### [Exercise aim]
Starting at the top of the data and ending with the line that holds "Why this movie was taken", transcribe each line exactly; include both ends.

===== Records for this task =====

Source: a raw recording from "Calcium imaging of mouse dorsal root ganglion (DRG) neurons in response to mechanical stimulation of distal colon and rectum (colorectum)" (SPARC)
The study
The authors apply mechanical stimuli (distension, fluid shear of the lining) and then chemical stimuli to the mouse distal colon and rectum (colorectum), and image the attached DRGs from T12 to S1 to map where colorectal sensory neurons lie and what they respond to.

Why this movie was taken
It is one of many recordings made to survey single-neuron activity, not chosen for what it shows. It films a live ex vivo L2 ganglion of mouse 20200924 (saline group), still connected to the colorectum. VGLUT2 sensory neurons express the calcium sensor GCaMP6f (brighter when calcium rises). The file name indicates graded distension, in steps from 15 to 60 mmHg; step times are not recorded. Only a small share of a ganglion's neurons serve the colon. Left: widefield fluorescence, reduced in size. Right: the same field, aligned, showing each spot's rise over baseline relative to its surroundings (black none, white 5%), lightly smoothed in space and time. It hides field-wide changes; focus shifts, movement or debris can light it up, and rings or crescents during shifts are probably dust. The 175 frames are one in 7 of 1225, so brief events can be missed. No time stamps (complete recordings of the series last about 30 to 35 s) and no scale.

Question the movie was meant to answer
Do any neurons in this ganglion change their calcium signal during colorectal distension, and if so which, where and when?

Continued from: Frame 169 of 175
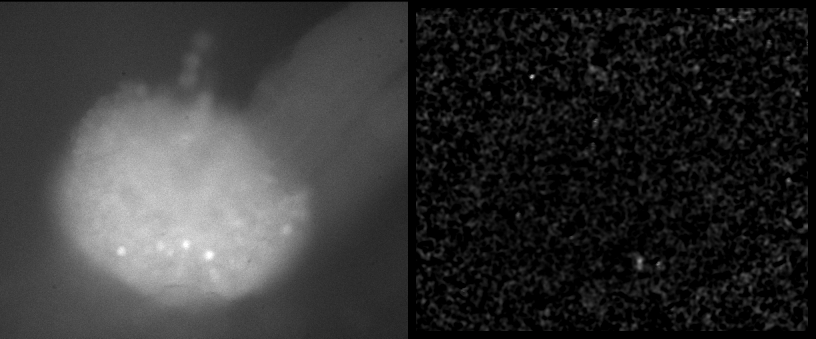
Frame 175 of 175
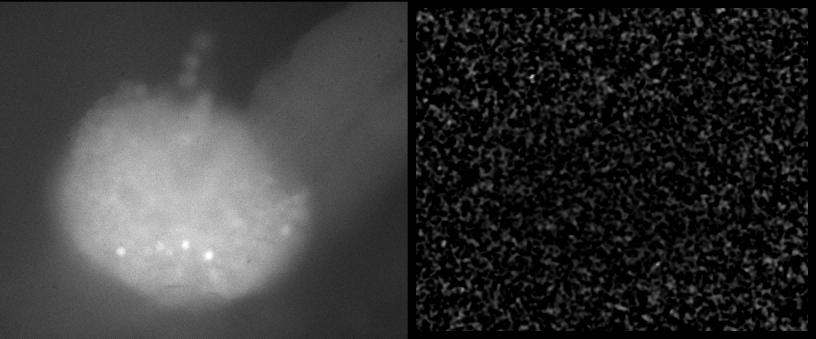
The dim neuron, beside the brightest marginal soma, finishes clearing its calcium and is silent as the recording ends. Its patch is barely above the grain at frame 170 and essentially gone from 171 onward, so the strong burst was back to baseline about a second after its peak, if the recording has the usual length. The neighbouring dust point stays lit and even sharpens slightly near the end while the neuron's patch is gone, again separating calcium from movement. The coarser grain at 175 spans the whole field and is probably less smoothing at the recording's end.

Overall, one convincing cell fires in repeated events and a weaker, single-event candidate lies beside the trunk, while the other visible somata show no convincing response. Such sparseness fits the small colonic share of an L2 ganglion. Four growing, evenly spaced displacements of the ganglion probably mark the four pressure steps. Against them, the dim neuron fired little in the first three, more in the rest after the third, through most of the fourth, and most strongly about seven seconds after the fourth had ended. That pattern is not a graded stretch response. Ongoing activity, perhaps heightened after strong distension, is the better reading.

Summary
Colonic afferents have stretch-sensitive endings in the gut wall and somata in the ganglion. Spikes reaching a soma open calcium channels, and GCaMP6f reports the entry. In this L2 ganglion, nearly all visible neurons stayed quiet.

The ganglion was displaced four times, at frames 10–32, 41–64, 74–97 and 106–130, each time further. These are probably the four pressure steps (15, 30, 45, 60 mmHg): three other distension recordings, one from another mouse, share most or all of this timing, and a mucosal-shear recording shows no such shifts. An earlier study used 5-s steps (PMC6513768), which makes a frame about 0.2 s.

The dim neuron just trunk-side of the brightest marginal soma fired briefly at 22–24, 36–37, 39–42 and 89–91. It rose at 97, peaked near 5% at 101 (about 21 s), and fired repeatedly through the fourth displacement until about 126. It fired again at 149–151 and 154–156, then gave its largest rise, about 10%, at 165 (about 34 s), back to baseline by about 171. The bright neuron beside the trunk showed one weak, diffuse rise of about 2% at 47–53.

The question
The movie answers this partly. At least one neuron changes its calcium signal: the dim cell trunk-side of the brightest marginal soma. The evidence is best at 97–104 and 158–169, when the tissue was mostly at rest, and at 106–126, when the signal fluctuated while the displaced ganglion held still. The neuron beside the trunk is a weaker candidate. A spot near the margin opposite the trunk at 139–144 is unconvincing.

Distension probably did not drive the cell in a simple way. It was active in few frames of the first three probable steps and most of the fourth, but also throughout the rest before the fourth, and most strongly about seven seconds after the last. At the same site in another recording of this ganglion, nothing fired, although focus may differ. The step times are inferred, and sparse sampling, widefield blur and deep cells mean other responders could have been missed.

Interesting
1. The dim neuron became much more active from the end of the third probable step. Strong stretch may have left its ending hyperexcitable, or it may fire spontaneously and not serve the colon at all. I am fairly sure of the firing and its order, unsure of the cause. Testing: align all 1225 frames with recorded pressure, record a long baseline, randomise the order of steps, and trace the cell from the colon.

2. The most active neuron was barely brighter than its surroundings at rest (about 4%), whereas bright somata (20 to 30% above theirs) mostly never responded. Resting brightness may reflect sensor level or injury-raised calcium rather than activity. I am confident of the contrast in this movie, but one cell cannot show a rule. Testing: compare resting brightness with responses across ganglia, using a calcium-insensitive reference label and an injury marker such as ATF3.

3. Distension probably pulls the ganglion through its nerve, further at each step, so the movement itself may record when pressure changed. I am confident of the four displacements and fairly confident of their cause. Gut contraction is a less likely cause, because an earlier study with this kind of preparation already had nifedipine in the bath (PMC6513768). Testing: record pressure with the images, and repeat the steps with the nerve slack or cut; the displacement should vanish while the pressure trace stays.

=====

### [Written response]
Source: a raw recording from "Calcium imaging of mouse dorsal root ganglion (DRG) neurons in response to mechanical stimulation of distal colon and rectum (colorectum)" (SPARC)
The study
The authors apply mechanical stimuli (distension, fluid shear of the lining) and then chemical stimuli to the mouse distal colon and rectum (colorectum), and image the attached DRGs from T12 to S1 to map where colorectal sensory neurons lie and what they respond to.

Why this movie was taken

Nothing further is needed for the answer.